━━━━━ EXERCISE INPUT

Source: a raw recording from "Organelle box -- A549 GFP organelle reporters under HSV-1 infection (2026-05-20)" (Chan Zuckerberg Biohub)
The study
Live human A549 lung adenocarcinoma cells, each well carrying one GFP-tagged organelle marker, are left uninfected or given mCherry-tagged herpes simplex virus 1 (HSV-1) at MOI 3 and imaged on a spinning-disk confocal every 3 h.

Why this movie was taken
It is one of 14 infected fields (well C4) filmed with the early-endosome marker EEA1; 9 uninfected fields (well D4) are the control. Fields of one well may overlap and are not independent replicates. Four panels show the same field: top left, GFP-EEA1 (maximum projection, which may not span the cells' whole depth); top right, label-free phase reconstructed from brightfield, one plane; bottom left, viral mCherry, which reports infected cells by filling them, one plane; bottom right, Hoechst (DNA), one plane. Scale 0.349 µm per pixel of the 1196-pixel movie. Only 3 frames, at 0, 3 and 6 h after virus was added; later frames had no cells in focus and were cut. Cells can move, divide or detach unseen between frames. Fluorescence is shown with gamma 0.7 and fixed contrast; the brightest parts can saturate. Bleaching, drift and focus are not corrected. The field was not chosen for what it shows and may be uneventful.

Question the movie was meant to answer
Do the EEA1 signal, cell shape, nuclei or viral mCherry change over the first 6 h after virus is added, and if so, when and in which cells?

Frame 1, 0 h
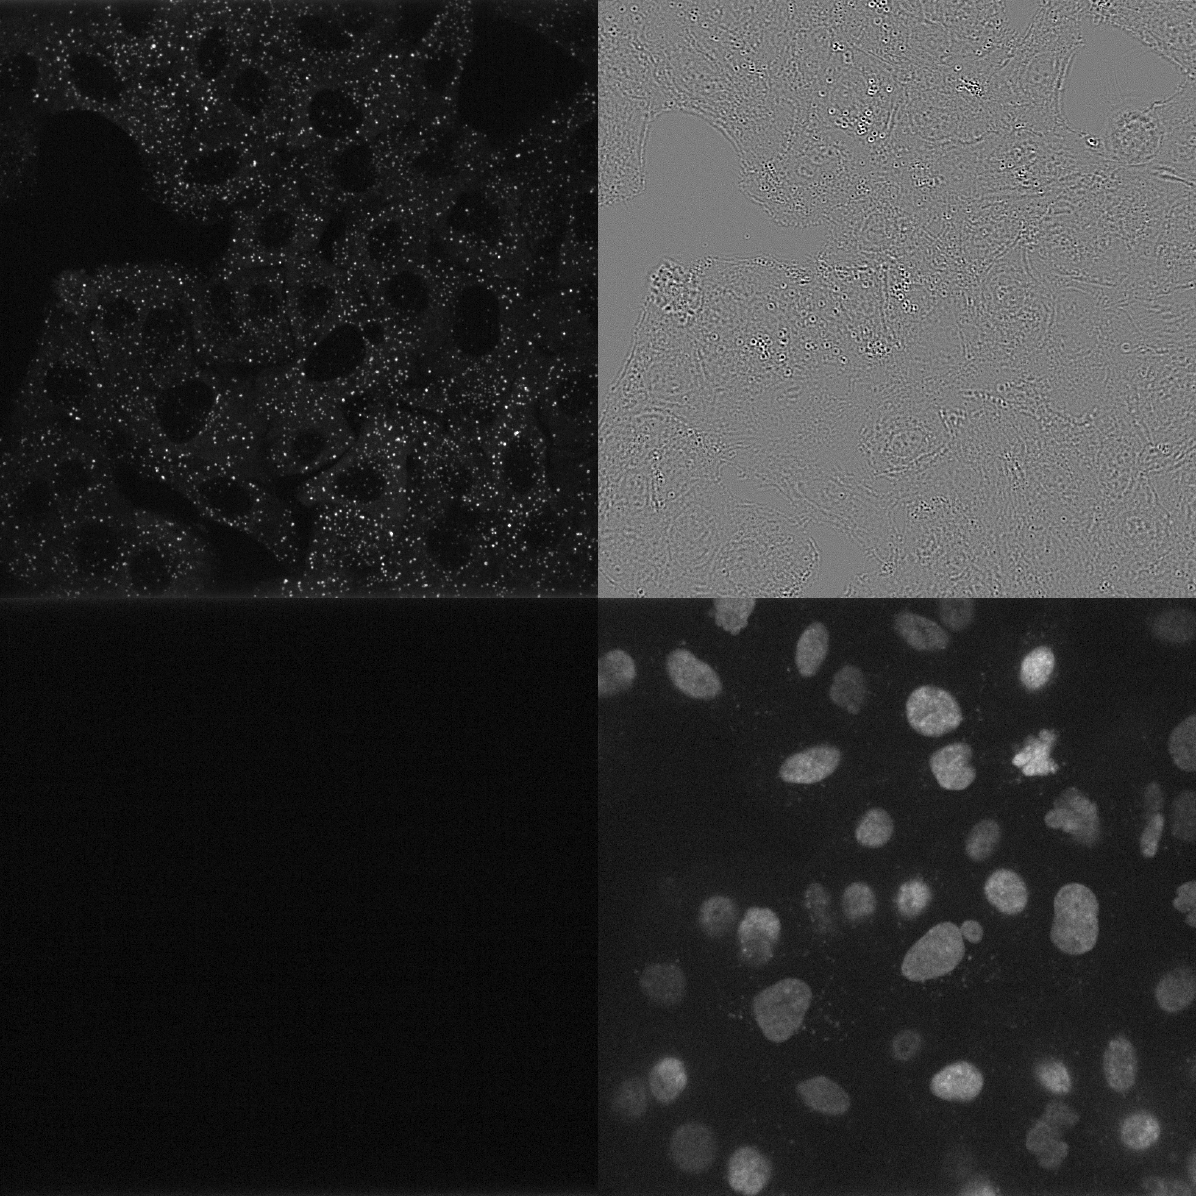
These A549 cells, an epithelial line from lung adenocarcinoma, form a spread sheet broken by cell-free gaps, and they are sorting what they take up through early endosomes. EEA1 is a cytosolic tether that binds Rab5 and the lipid PI3P on early endosomes and helps them dock and fuse. Here GFP-EEA1 marks many small, separate puncta, about 7 per 100 µm² of cell, over a faint, probably cytosolic haze and leaves the nuclei dark, as expected of a working endosomal network. They are smaller and fainter than in uninfected wells at the same time; this frame is softer in nuclei and phase too, so the difference is probably not biological. Puncta density and brightness already differ between cells.

The experiment asks whether HSV-1 disturbs this system. In other work the virus enters by fusion at the plasma membrane or after endocytosis, depending on cell type (PMC3192061), then delivers its DNA to the nucleus. mCherry must be made by the infected cell, so its absence at 0 h means no detectable expression, not that no virus has bound.

Most nuclei are smooth ovals, but several are lobed, one has a small DNA body beside it (probably a micronucleus), and one is bright and jagged, either misshapen or condensing. Phase shows mostly flat cells, a rounded one by the upper-right gap and a compact, granular one perched on the sheet edge at the left gap. With virus only just added, these irregularities are probably pre-existing; lobed nuclei are common in uninfected wells too.

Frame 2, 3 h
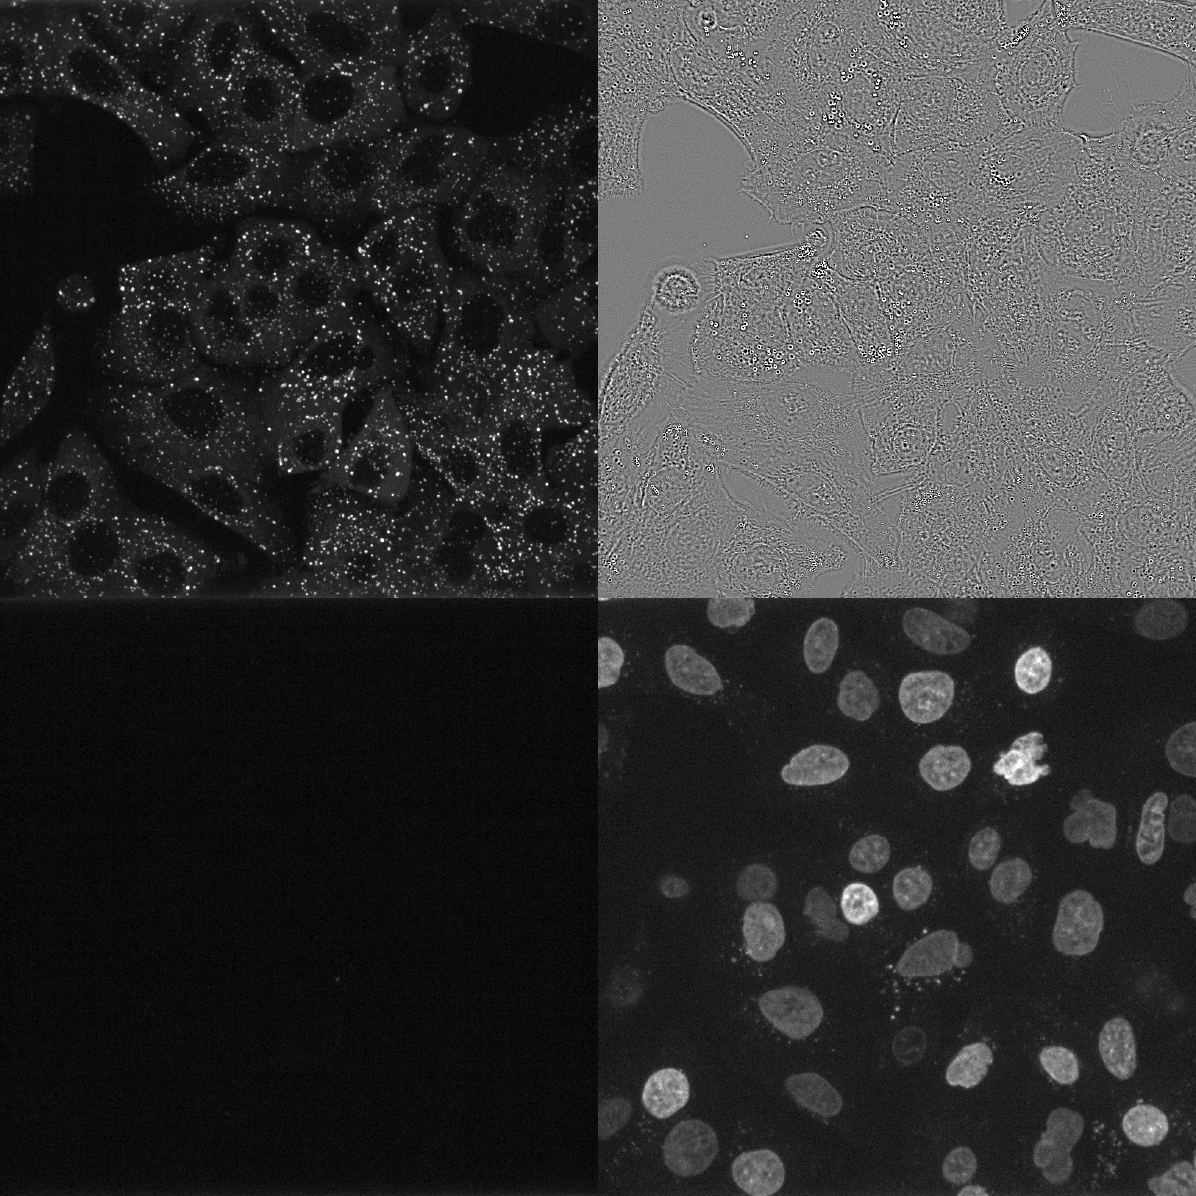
By 3 h one cell is probably already making the viral reporter. mCherry just above background fills the outline of a single compact cell near the centre of the sheet, where none was detectable at 0 h, and the rest of the field stays dark apart from a few specks. The signal is close to the detection limit, but other fields of this well show clearer positive cells at the same time. In other work HSV-1 gene expression starts unevenly from cell to cell (PMC5676043). This cell's nucleus, faintly ring-like at 0 h, now has a dim interior inside a thin Hoechst rim, though rims almost as strong occur in uninfected nuclei.

The early endosomes look larger and brighter but are no sparser: GFP-EEA1 still marks about 7 puncta per 100 µm², while their mean detected area rises from 1.6 to 2.0 µm². Uninfected wells hold 1.9 to 2.1 µm² over the first 6 h, so the puncta have come up to the control range rather than departed from it. Sharper focus, evident in nuclei and phase, probably explains much of this; endosome fusion or more EEA1 recruitment is possible but not needed.

The sheet has not lost area, but cells are drawing apart along their borders. A strip has opened beside an elongated cell at the left gap, crossed by retraction fibres, which leaves the compact cell at its tip standing as an isolated sphere. The cell rounded by the upper-right gap has probably flattened onto the sheet edge. Most nuclei keep their shape and place. The jagged nucleus persists, favouring a stable deformity over mitotic condensation. Hoechst specks beside some nuclei are clearer, perhaps dye in lysosomes or mitochondrial DNA.

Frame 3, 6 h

━━━━━━━━━━

→ YOUR TASK:
Transcribe, with no changes, the listing above from its first line through the line with "Frame 1, 0 h", including that line, and stop once it is done.

→ SOLUTION FOR THIS PROBLEM:
Source: a raw recording from "Organelle box -- A549 GFP organelle reporters under HSV-1 infection (2026-05-20)" (Chan Zuckerberg Biohub)
The study
Live human A549 lung adenocarcinoma cells, each well carrying one GFP-tagged organelle marker, are left uninfected or given mCherry-tagged herpes simplex virus 1 (HSV-1) at MOI 3 and imaged on a spinning-disk confocal every 3 h.

Why this movie was taken
It is one of 14 infected fields (well C4) filmed with the early-endosome marker EEA1; 9 uninfected fields (well D4) are the control. Fields of one well may overlap and are not independent replicates. Four panels show the same field: top left, GFP-EEA1 (maximum projection, which may not span the cells' whole depth); top right, label-free phase reconstructed from brightfield, one plane; bottom left, viral mCherry, which reports infected cells by filling them, one plane; bottom right, Hoechst (DNA), one plane. Scale 0.349 µm per pixel of the 1196-pixel movie. Only 3 frames, at 0, 3 and 6 h after virus was added; later frames had no cells in focus and were cut. Cells can move, divide or detach unseen between frames. Fluorescence is shown with gamma 0.7 and fixed contrast; the brightest parts can saturate. Bleaching, drift and focus are not corrected. The field was not chosen for what it shows and may be uneventful.

Question the movie was meant to answer
Do the EEA1 signal, cell shape, nuclei or viral mCherry change over the first 6 h after virus is added, and if so, when and in which cells?

Frame 1, 0 h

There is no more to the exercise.